Scan the records for the word "nuclear". Report each line where it occurs.

::: Task material

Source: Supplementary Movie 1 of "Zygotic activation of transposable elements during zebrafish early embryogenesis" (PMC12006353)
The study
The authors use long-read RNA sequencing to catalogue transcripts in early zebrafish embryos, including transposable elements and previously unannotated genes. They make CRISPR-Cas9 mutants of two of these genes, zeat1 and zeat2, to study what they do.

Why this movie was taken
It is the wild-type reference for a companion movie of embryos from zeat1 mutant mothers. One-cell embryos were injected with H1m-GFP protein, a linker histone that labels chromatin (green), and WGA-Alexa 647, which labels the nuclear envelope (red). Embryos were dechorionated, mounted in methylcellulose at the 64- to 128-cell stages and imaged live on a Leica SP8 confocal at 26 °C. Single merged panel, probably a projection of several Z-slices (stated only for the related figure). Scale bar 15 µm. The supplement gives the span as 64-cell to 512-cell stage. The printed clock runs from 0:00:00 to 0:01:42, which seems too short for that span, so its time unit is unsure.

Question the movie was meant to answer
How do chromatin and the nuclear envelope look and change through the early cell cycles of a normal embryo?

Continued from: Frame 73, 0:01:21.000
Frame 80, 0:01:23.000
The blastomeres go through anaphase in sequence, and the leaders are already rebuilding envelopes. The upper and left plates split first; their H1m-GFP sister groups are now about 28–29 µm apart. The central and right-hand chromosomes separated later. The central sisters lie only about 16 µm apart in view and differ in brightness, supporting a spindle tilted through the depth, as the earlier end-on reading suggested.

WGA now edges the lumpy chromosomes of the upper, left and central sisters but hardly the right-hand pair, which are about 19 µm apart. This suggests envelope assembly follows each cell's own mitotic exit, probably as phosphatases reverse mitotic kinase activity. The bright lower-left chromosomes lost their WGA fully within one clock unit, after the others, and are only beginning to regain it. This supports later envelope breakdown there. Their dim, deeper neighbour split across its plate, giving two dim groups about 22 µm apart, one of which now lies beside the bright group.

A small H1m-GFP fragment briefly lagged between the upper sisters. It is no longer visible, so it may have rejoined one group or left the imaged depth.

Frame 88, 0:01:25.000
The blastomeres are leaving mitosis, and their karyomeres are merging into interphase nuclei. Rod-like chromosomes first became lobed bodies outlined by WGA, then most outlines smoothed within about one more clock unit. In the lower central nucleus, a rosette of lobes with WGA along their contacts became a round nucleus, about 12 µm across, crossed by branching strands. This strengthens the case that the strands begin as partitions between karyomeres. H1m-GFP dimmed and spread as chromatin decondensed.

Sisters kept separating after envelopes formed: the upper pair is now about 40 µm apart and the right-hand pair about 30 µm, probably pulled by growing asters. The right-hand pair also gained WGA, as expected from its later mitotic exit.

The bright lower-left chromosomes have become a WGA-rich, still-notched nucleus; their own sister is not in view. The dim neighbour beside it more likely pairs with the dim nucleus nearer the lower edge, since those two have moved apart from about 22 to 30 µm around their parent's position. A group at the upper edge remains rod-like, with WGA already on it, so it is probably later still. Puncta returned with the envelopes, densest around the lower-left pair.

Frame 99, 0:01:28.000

::::::

Solution =
It is the wild-type reference for a companion movie of embryos from zeat1 mutant mothers. One-cell embryos were injected with H1m-GFP protein, a linker histone that labels chromatin (green), and WGA-Alexa 647, which labels the nuclear envelope (red). Embryos were dechorionated, mounted in methylcellulose at the 64- to 128-cell stages and imaged live on a Leica SP8 confocal at 26 °C. Single merged panel, probably a projection of several Z-slices (stated only for the related figure). Scale bar 15 µm. The supplement gives the span as 64-cell to 512-cell stage. The printed clock runs from 0:00:00 to 0:01:42, which seems too short for that span, so its time unit is unsure.
How do chromatin and the nuclear envelope look and change through the early cell cycles of a normal embryo?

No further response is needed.